Studies suggest that individuals infected with HCV alone with a strong CD8-cell or lymphocyte proliferate response to HCV antigen may respond better to HCV and HCV therapy. But, will individuals with coinfection have less of an ability to mount a CD8 response due to HIV, despite HAART? Is it advisable to start HCV therapy when CD4s are >500 or >800? The best opportunity for HCV "eradication" may be if a person starts HCV therapy when their CD4s are very high. It's possible that HCV treatment may be much less likely to achieve undetectable HCV RNA if started when the CD4 nadir is very low (<100).
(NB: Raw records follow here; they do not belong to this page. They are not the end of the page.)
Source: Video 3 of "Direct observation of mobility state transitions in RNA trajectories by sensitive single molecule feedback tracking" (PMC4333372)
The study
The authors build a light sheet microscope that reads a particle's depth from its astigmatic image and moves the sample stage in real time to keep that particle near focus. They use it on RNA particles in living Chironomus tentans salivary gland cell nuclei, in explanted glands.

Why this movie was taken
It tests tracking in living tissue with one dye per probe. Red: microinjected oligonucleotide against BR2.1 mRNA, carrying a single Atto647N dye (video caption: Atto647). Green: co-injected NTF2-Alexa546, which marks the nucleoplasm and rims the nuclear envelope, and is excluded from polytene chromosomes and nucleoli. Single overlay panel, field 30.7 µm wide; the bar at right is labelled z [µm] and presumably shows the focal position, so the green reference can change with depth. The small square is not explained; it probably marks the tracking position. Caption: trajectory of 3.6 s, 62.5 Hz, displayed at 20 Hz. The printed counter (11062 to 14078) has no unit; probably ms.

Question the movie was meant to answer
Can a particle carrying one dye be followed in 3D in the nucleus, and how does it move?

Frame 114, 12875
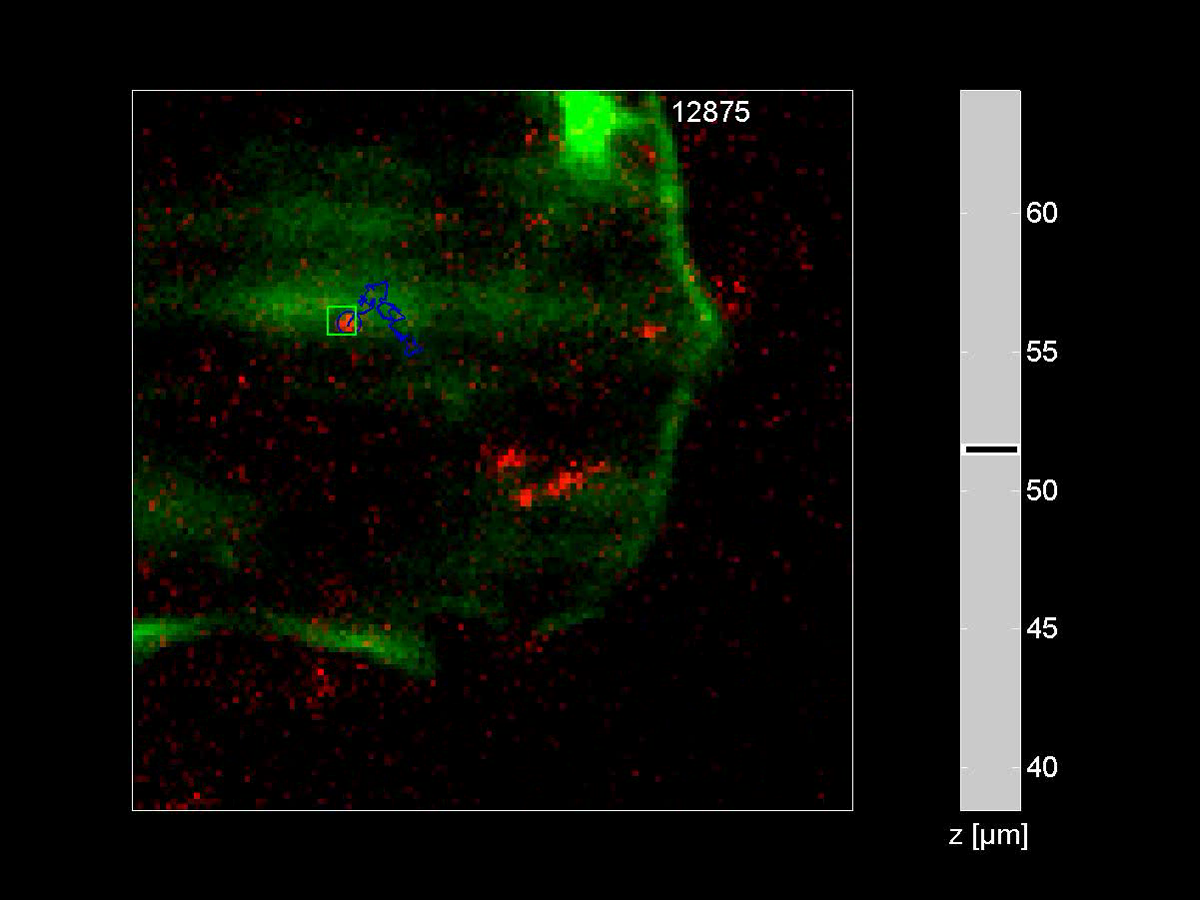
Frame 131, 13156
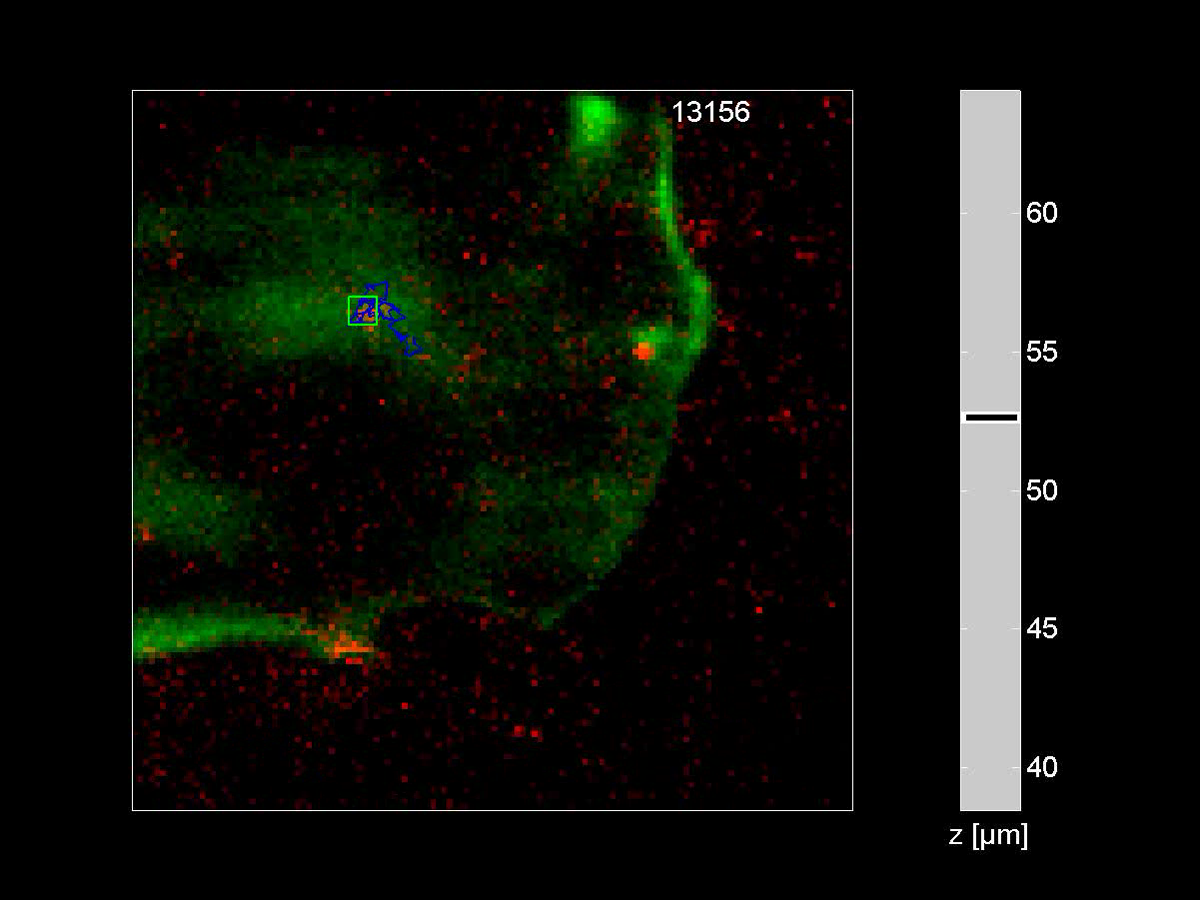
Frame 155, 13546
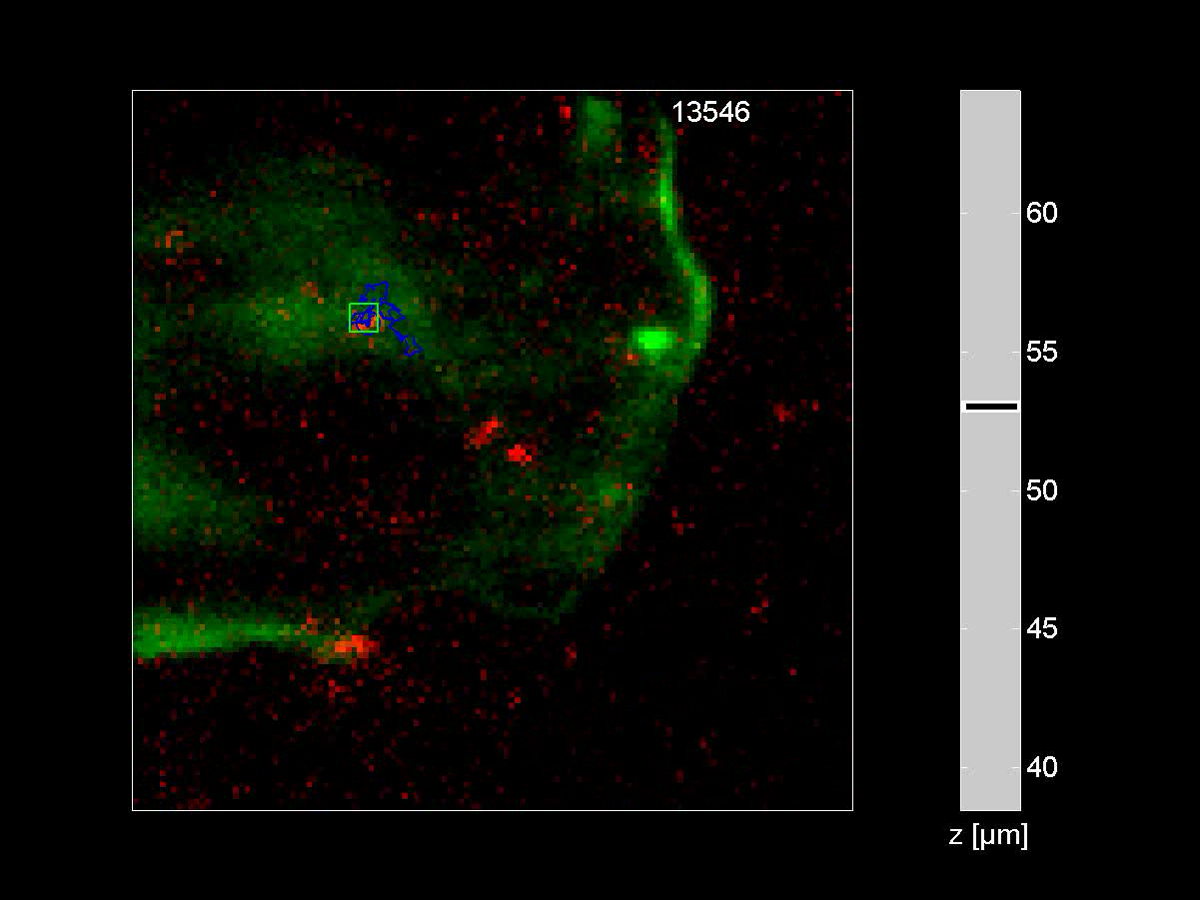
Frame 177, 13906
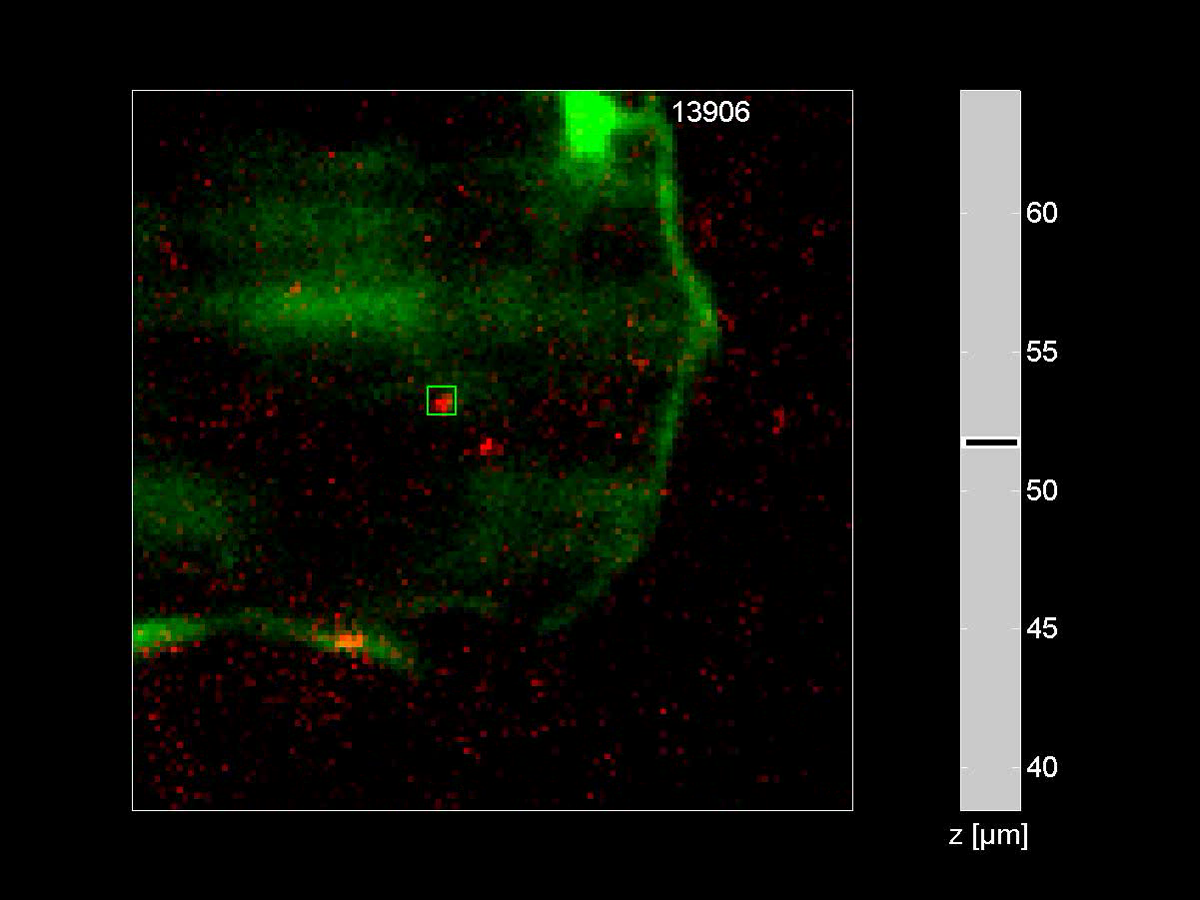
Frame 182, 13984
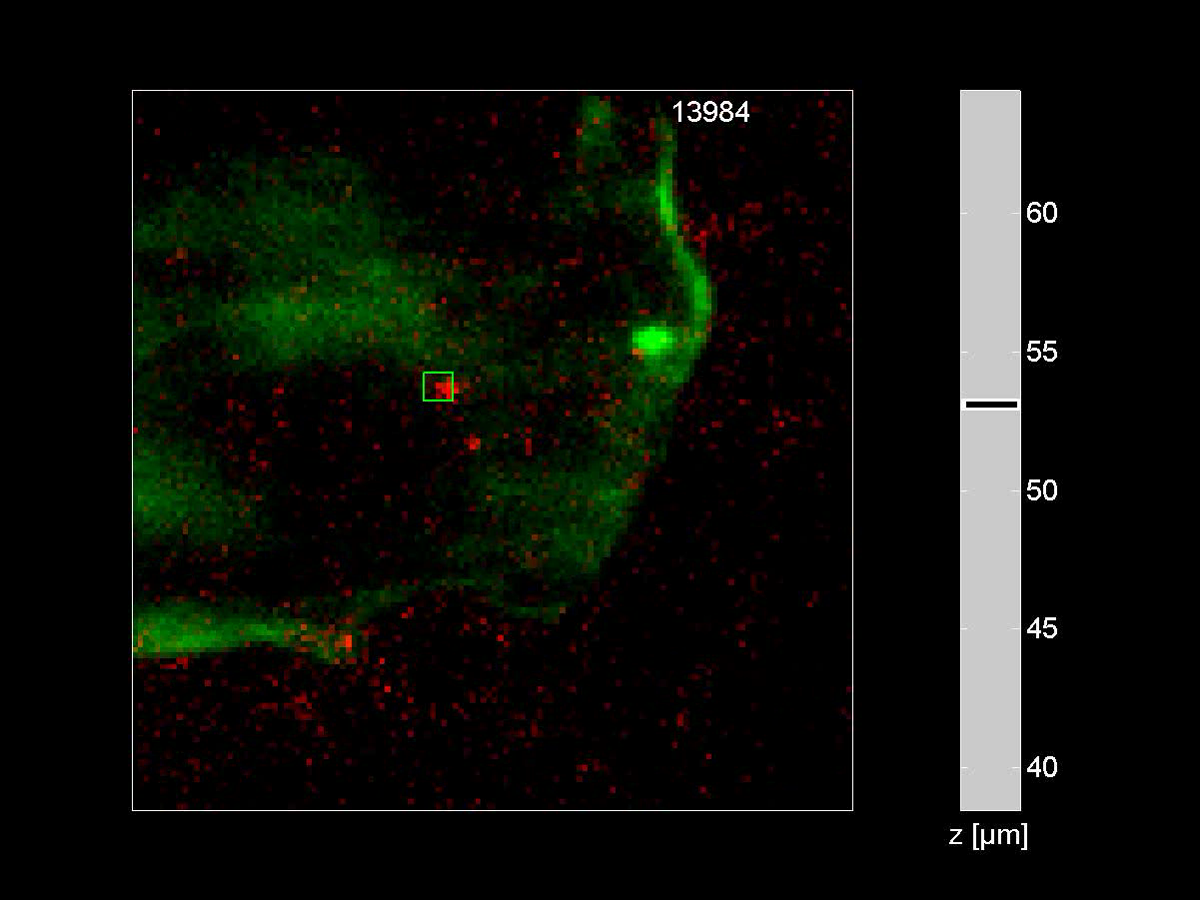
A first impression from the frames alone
Tracked particle changes from free-like wandering to a near-stationary state inside open nucleoplasm. Seen: until about 12875 the particle wanders at a sideways rate near 1 µm²/s. It then stays within about 0.6 µm sideways for roughly 750 ms, with two nearly still phases, before vanishing. The hold lies in the densest NTF2 region of the reference, not visibly against an NTF2-poor territory. Known: earlier work on Balbiani ring mRNPs reported a slow fraction near 0.08 µm²/s. Inference: transient binding or caging by something unlabelled in the interchromatin space. A change of state within one trajectory says more than a mixture of fractions, but this is one track.

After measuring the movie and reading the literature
Messenger RNA particle slows sideways before it vanishes
Inside a living fly salivary-gland nucleus, one tracked messenger RNA particle (1 of 1 in this movie) moved about four times more slowly sideways for its last three quarters of a second; whether it also slowed in depth is unclear, and the source paper already describes such slow phases for the same kind of particle.

The first reader noticed an mRNA particle that wandered through open nucleoplasm, then seemed to change state and settle before disappearing. This is one event in one track. The sideways part is real. After correcting for repeated and dropped movie frames and localising the particle from both overlay ring and red spot, the lateral diffusion coefficient falls from about 1.2 to 0.28 um2/s. Over its last 0.78 s the particle spreads only 0.28-0.29 um; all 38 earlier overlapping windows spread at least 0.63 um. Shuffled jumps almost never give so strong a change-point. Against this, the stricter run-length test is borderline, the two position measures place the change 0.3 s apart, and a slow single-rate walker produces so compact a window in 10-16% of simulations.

How does triple coinfection including HBV affect response to HCV therapy? This needs study.
There is one small study (Benhamou Y et al. Liver fibrosis progression in HIV and hepatitis C virus coinfected patients. Hepatology 1999 Oct; 30: 1054-8) showing that individuals in that study who had above 200 CD4s could respond well to HCV therapy. This study suggests certain baseline thoughts from which to design further studies but cannot be used to form conclusions. This single study does not adequately answer the question of the response by individuals with low CD4 nadir (<100). Does HAART induce liver damage in HCV infected person? This is a remaining question that needs to be balanced by the data from the French study suggesting some coinfected individuals will respond well to HCV therapy.
A few studies suggest that in coinfected individuals HCV progression may be quicker and may in some instances progress very quickly. This suggests a person might want to consider HCV therapy prior to HIV therapy under certain circumstances. If a person has unstable HIV, low CD4s and/or high viral load, it may be more important to treat HIV first. If LFTs flare up after starting HAART, intervention may be required. The intervention could be simultaneous interferon treatment or stopping HAART and starting HCV therapy.
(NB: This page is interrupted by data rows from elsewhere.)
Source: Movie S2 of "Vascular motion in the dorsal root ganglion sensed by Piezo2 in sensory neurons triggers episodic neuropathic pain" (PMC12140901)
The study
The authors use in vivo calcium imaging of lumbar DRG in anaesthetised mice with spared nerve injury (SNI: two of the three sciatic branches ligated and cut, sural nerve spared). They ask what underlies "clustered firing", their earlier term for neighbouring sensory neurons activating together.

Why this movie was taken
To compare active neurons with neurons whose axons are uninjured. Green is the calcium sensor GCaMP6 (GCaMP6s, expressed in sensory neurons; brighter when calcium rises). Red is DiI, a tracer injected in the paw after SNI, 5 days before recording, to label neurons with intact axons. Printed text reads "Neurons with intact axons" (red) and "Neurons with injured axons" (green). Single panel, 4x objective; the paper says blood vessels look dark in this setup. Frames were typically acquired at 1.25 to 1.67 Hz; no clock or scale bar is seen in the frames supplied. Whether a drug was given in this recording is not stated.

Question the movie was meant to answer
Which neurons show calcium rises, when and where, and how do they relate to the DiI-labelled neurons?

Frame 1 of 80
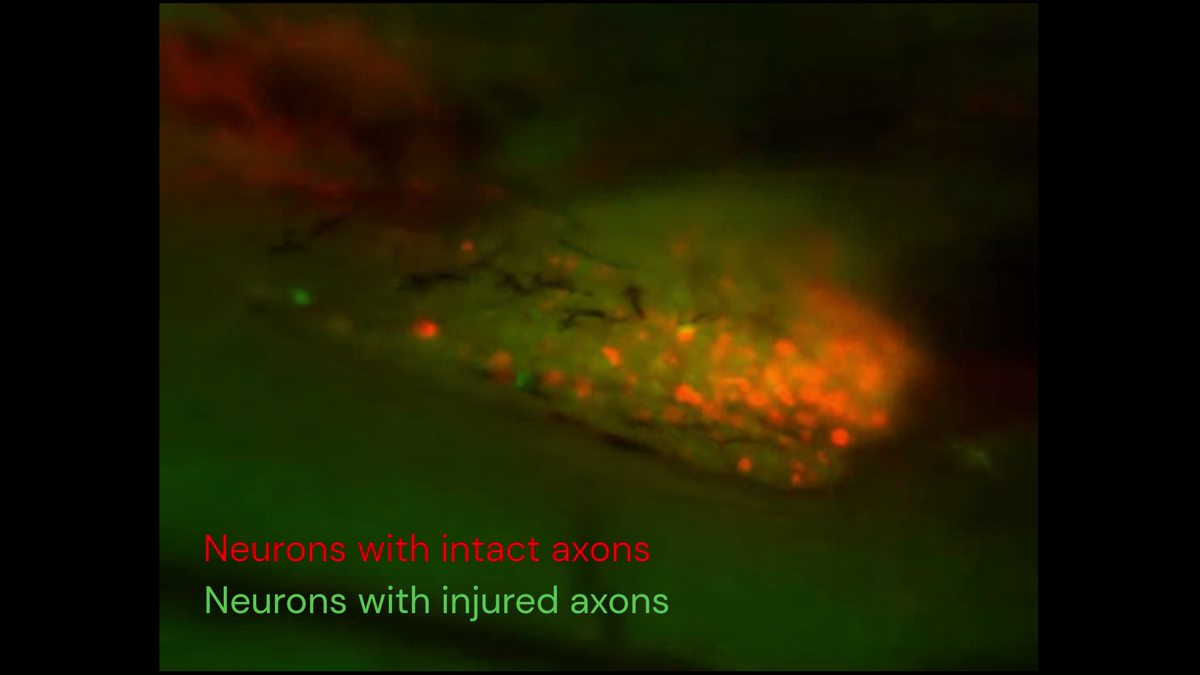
The dorsal root ganglion houses the cell bodies of sensory neurons, each with one axon that splits toward the periphery and the spinal cord. Satellite glia wrap each soma, and no synapses normally link neighbours. Spikes normally start at distant endings, but they can invade the soma and open calcium channels, and GCaMP6s reports that calcium over seconds. After nerve injury, in other work, spikes also arise ectopically at the cut end or in the ganglion itself, and neighbours can become coupled through glia or diffusible signals. In this injury model, norepinephrine from sympathetic fibres that sprout into the ganglion has been reported to drive clustered firing (earlier work cited in PMC12642574). This recording asks whether such activity involves cut neurons, spared neurons or both.

DiI injected in the paw after the injury can reach a soma only along a surviving axon. Labelled somata crowd one end of the ganglion, with a few scattered toward its tapered end, so spared and cut neurons share the tissue. Lack of DiI is weaker evidence: an intact neuron supplying skin outside the injection site would also be unlabelled.

The ganglion looks mostly quiet, with diffuse, low GCaMP6s signal between dark vessels. Two small GCaMP-bright, DiI-poor spots, at the tapered end and along the lower margin, and a bright cap on or against one DiI-labelled soma may mark raised calcium, but one frame cannot separate firing from steady brightness.

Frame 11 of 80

If a coinfected person cannot achieve undetectable HCV RNA, can they improve liver inflammation and slow fibrosis progression with continuing HCV treatment? Continuing therapy after inadequate or no viral load response is called maintenance therapy. Maintenance therapy is considered by many doctors for individuals who don't achieve sustained virologic response to interferon+ribivarin therapy. Studies suggest interferon has ant-fibrotoc affects despit virologoc non-response, which may sustain improved inflammation & fibrosis and buy time until new drugs are available. Two studies in individuals with HCV alone are starting up to answer this question. Will these studies answer questions for coinfected individuals? Should maintenance therapy consist of interferon or interferon+ribivarin? What dose of interferon should be used. These are unanswered questions.